According to Lowell, the song evokes the image of looking out on a hill, "seeing where we've come from and, not necessarily knowing where we're going, but feeling the call to keep moving on."
The future looks extremely bright for the band. Seems 2003 is shaping up to be a banner year. Jars of Clay was honored Feb. 23 with a GRAMMY Award for "Best Pop/Contemporary Gospel Album" for its fourth and critically acclaimed 2002 release, The Eleventh Hour. This achievement marks the band's third consecutive GRAMMY.

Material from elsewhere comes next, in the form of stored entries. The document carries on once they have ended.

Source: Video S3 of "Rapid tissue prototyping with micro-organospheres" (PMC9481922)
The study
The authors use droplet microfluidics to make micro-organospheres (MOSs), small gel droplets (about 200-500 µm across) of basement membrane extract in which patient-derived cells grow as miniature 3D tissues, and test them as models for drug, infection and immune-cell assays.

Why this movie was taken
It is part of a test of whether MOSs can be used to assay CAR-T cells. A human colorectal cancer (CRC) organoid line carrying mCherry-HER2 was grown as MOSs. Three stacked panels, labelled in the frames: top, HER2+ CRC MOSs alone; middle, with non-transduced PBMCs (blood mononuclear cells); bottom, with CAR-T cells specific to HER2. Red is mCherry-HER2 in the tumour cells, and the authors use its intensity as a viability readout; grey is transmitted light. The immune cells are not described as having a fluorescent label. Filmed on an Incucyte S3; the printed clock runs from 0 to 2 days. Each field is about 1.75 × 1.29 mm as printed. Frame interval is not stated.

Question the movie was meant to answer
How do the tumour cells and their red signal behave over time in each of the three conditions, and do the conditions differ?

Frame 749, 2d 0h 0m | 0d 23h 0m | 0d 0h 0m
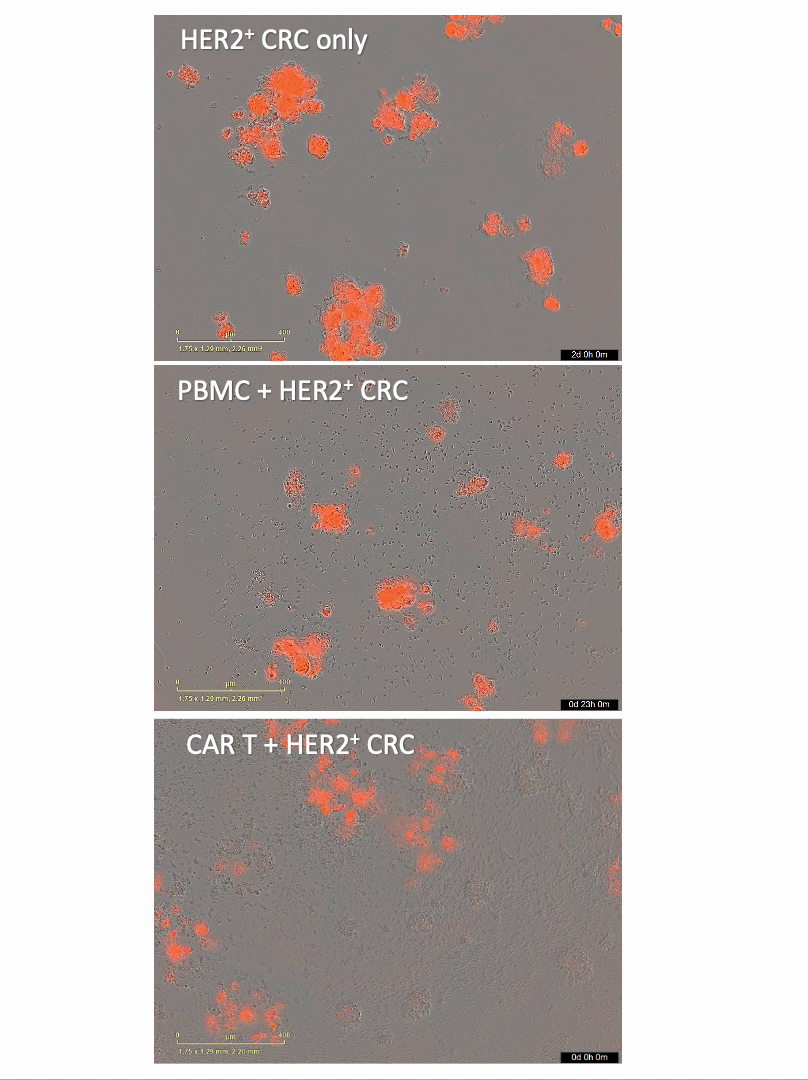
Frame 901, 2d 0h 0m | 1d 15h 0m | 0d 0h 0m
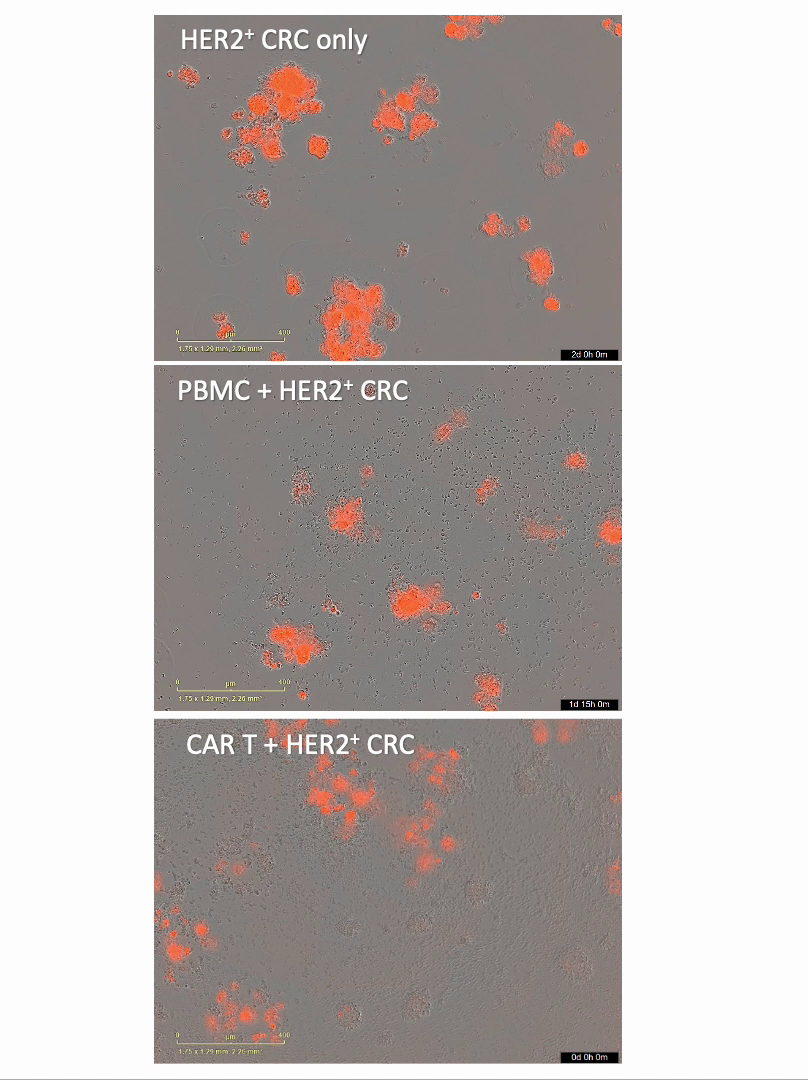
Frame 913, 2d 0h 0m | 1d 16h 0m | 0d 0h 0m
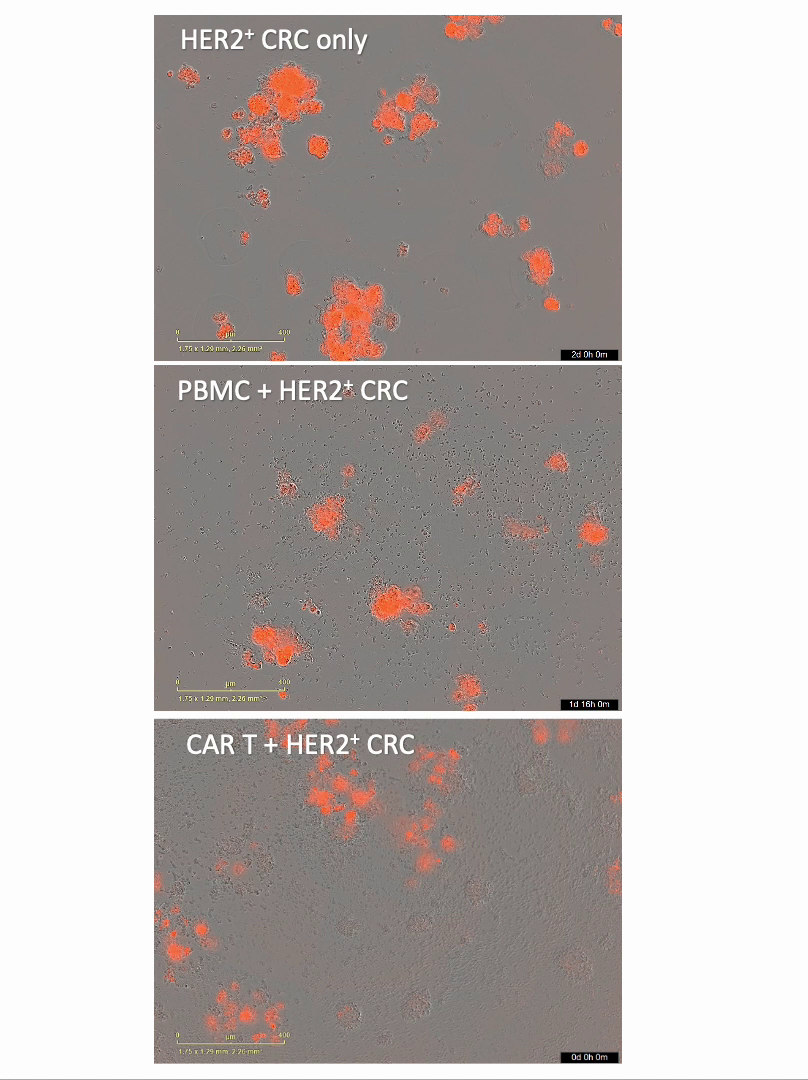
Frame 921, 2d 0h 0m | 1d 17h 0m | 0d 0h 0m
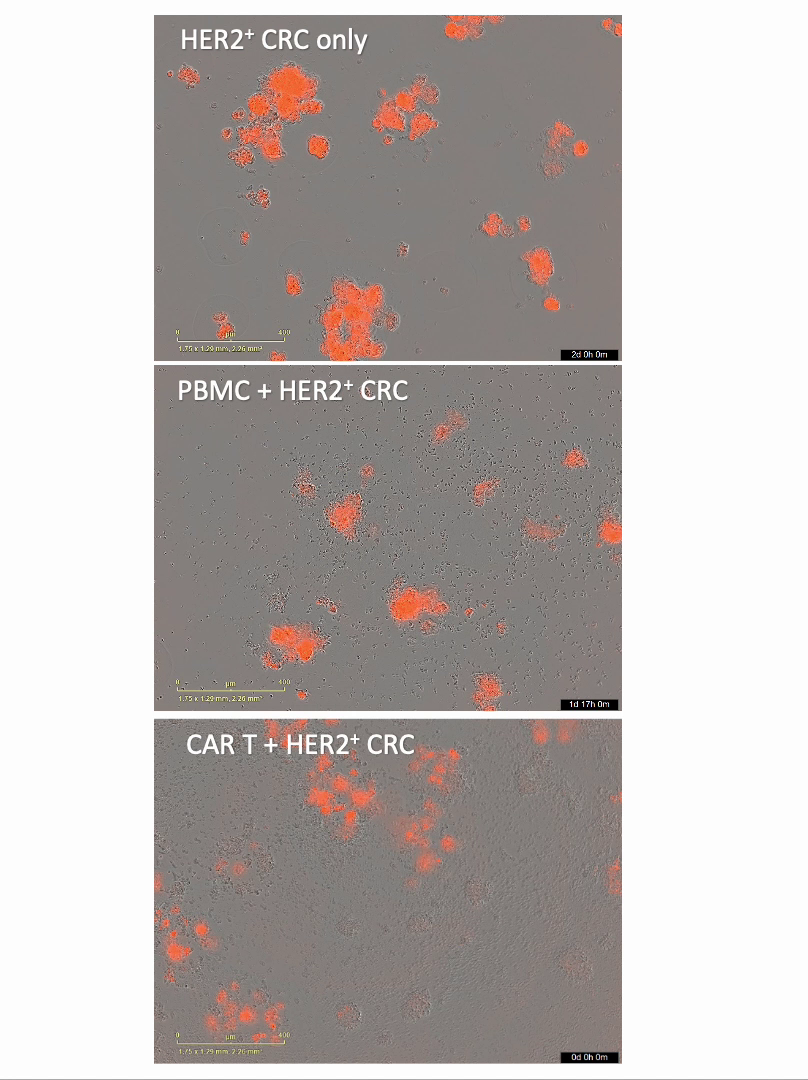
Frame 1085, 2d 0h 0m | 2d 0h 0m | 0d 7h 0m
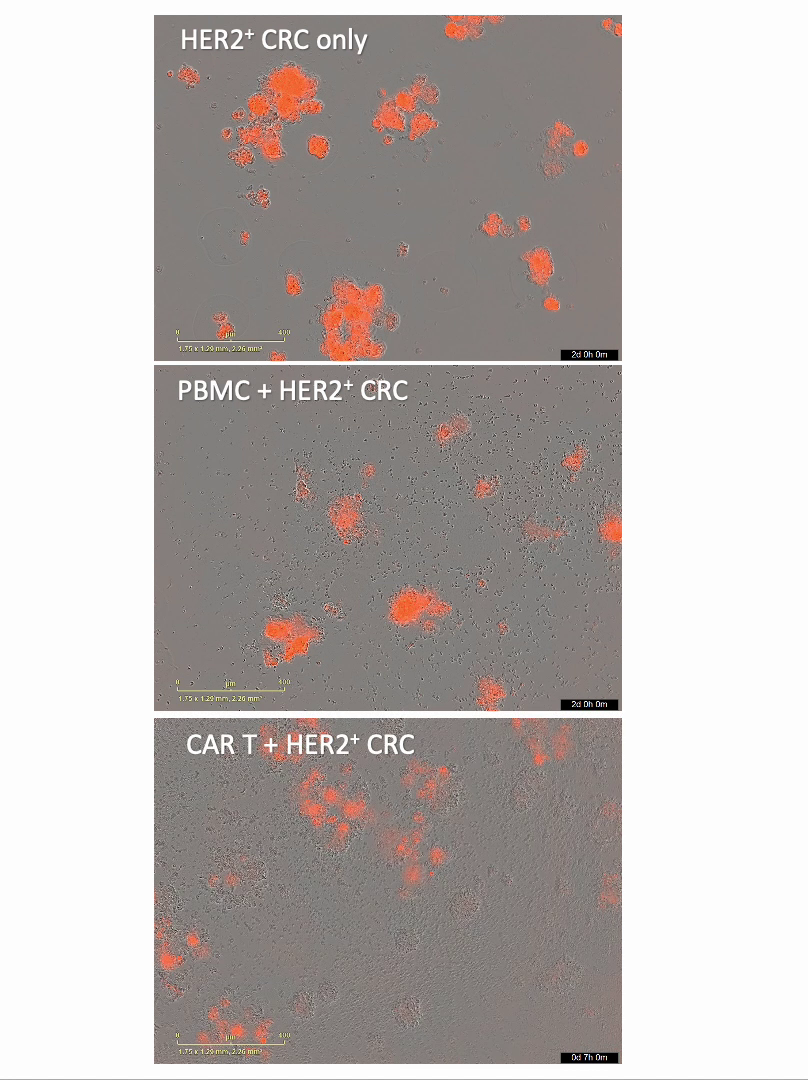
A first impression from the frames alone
One main PBMC-well cluster frays into grains while its large neighbours stay solid. Seen: this body is compact and uniformly bright through about frame 815. It then develops a spiky outline and by about 41-48 h is a dimmer, speckled mass with scattered mCherry grains around it. The central and lower-left bodies stay dense. The notes treated the main bodies as preserved, so this late loss in a large cluster was underweighted. It could be local alloreactive attack, cell shedding or scattering, or a focus or tilt change. It coincides with thicker grains around tumour and with the reporter plateau.

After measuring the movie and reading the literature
One tumour clump loosens among ordinary blood cells
In one control well where tumour clumps sit with unmodified blood immune cells, one of the three main clumps dims and becomes ragged over the second day while the two larger ones stay bright; whether the immune cells cause this is untested.

In the PBMC control well, one of three main tumour clusters loosens during the second day while the other two stay dense. The first reader saw this correctly. Its cause is untested: there is no immune-cell label, death dye, z-stack or second PBMC field.

The upper-left cluster is bright and compact until about 24 h. Its core brightness then falls from about 170 to 118 as its outline grows. Summed red drops 31% in the inner 10 pixels but 14-17% over 30-45 pixels, and in a wide box it merely returns to its earlier level. Spreading is the larger part; net loss may be small. The central neighbour gains 5-10% and the lower-left one brightens at its core, so this is not bleaching or a display change.

Focus cannot be fully excluded. I first argued that retained red texture ruled it out. That test failed its control: the texture largely follows overlaid grains, and hazy CAR-T clusters score as high. What remains is that blur alone does not lose red over 30-45 pixels, and that a narrow bright bead, about one cell wide, separates from the lower edge by 48 h. I put focus or axial movement at about 20%.

The cluster is not alone. Four of nine boxed bodies lose more than a fifth of their bright level, one partly by moving out of its box. In the tumour-only panel none of 14 bodies does so in its second day; in the CAR-T panel 10 of 11 lose summed red, the exception being a tracking failure. Dark grains beside the fraying cluster rise from 5.4% to 8.9%, against 5.6% to 6.3% beside the central one, and exceed it at 12 of 14 late time points. This is one pair of clusters, and grains could be debris.

By inference, PBMC contact is a plausible cause (about 45%), for example low-level attack by unmatched cells. Live scattering or matrix softening is the main rival (about 35%). The tumour-only panel cannot separate these.

The paper reports rising red with PBMCs. Fig. 4F prints this field, ragged cluster included, without comment, and Fig. 4G shows the pooled curve flattening near 40 h. Methods average five images with a 500 µm2 floor, which might drop small fragments.

Uneven killing among organoids of one culture is published, as is cytotoxicity from mismatched, pre-activated PBMCs. What is left is one further instance, useful as a caution that a pooled control curve can hide clusters with opposite fates.

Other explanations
1. Focus, tilt or axial movement of A as main cause (~20%). For: blur of about 6-8 px nearly reproduces the fall at 10 and 20 px and the area rise, and the texture argument failed. Against: blur does not reproduce the 30-45 px losses; the edge bead is narrow and bright at 48 h; grains around A sharpen. The overlay could drop faint haze, so the sum argument is not decisive.

2. Live tumour cells flattening or scattering, or matrix softening, without killing (~35%). For: area grows, wide box almost conserves red. Against: large CRC-only clusters stay compact. But CRC-only lacks PBMCs, so it cannot separate attack from crowding, medium or matrix effects.

3. Bleaching, illumination or display change (<3%). Against: B and C's core hold or brighten in the same frames.

4. Bright-end compression in the overlay makes percentages approximate; by itself it cannot make A alone dim.

5. A faint sphere already to the right of A contributes some scattered red, so not all grains came from A.

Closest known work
Nearest: PMC9849137, BEHAV3D (opened). Killing kinetics vary between single organoids of one culture, unrelated to starting size and stable by subclone; alloreactivity is lost on depleting non-engineered T cells. Same: uneven fate within one culture. Differs: engineered T cells, tracked imaging, mainly breast cancer organoids.

PMC9381772 (opened): HLA-mismatched, pre-activated PBMCs or T cells are cytotoxic to cholangiocarcinoma organoids, varying by line. PMC13560153 (opened): allogeneic CD3/CD28-activated PBMCs disrupt 3 of 6 gastric lines at 48 h; a later paper, between lines. PMC11850476 (opened): Incucyte tracking of PDAC organoids with HLA-matched PBMCs; method only. PMC8771540 (opened): returned passages did not describe this event. PMC9481922 (opened): source; same field, pooled rise only.

Left as new: only this instance, 1 of 3 main clusters in a non-transduced PBMC control, cause unknown.

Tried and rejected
Withdrawn: red texture as evidence against defocus (failed control). Uniform dimming (scaling 0.85 or 0.75): does not match the larger area. Illumination or display change: rejected by B and C's core. Automatic tracking of C: failed, replaced by boxes. That only A frays: rejected, 4 of 9 bodies. Frames after ~991 are a frozen last image in this panel. Size dependence: too few bodies to test.

As Jars of Clay celebrated the win from stage in Minot, N.D. during its current 40-plus city tour, Essential Records President Robert Beeson read an acceptance on behalf of the band, "Many thanks to all of you, our musical peers, who have shared with us your lives whether messy or complicated or victorious. Your transparency through your music gives us all the confidence to walk out on those ledges with you. Thank you for supporting us beyond music and into the arena of raising awareness for the HIV AIDS emergency in Africa. Music and passion find a true companion when they lead us to a genuine response for people in need. God Bless you. May your art provoke a better world. Thank you-Jars of Clay."
In addition to its GRAMMY win, The Eleventh Hour recently added four Dove nominations to Jars of Clay's list of 22-career Gospel Music Association nods. The band garnered a nomination for "Modern Rock/Alternative Album" while the album's hit single, "Revolution" received honors in the "Modern Rock/Alternative Recorded Song" category.
Jars of Clay received two additional nods for "Long Form Music Video," 11 Live-Jars of Clay In Concert, and for "Special Event Album" for its contribution to Essential Records' City On A Hill-Sing Alleluia. The 34th Annual Dove Awards will be held on Thursday, April 10 at the Gaylord Entertainment Center in Nashville.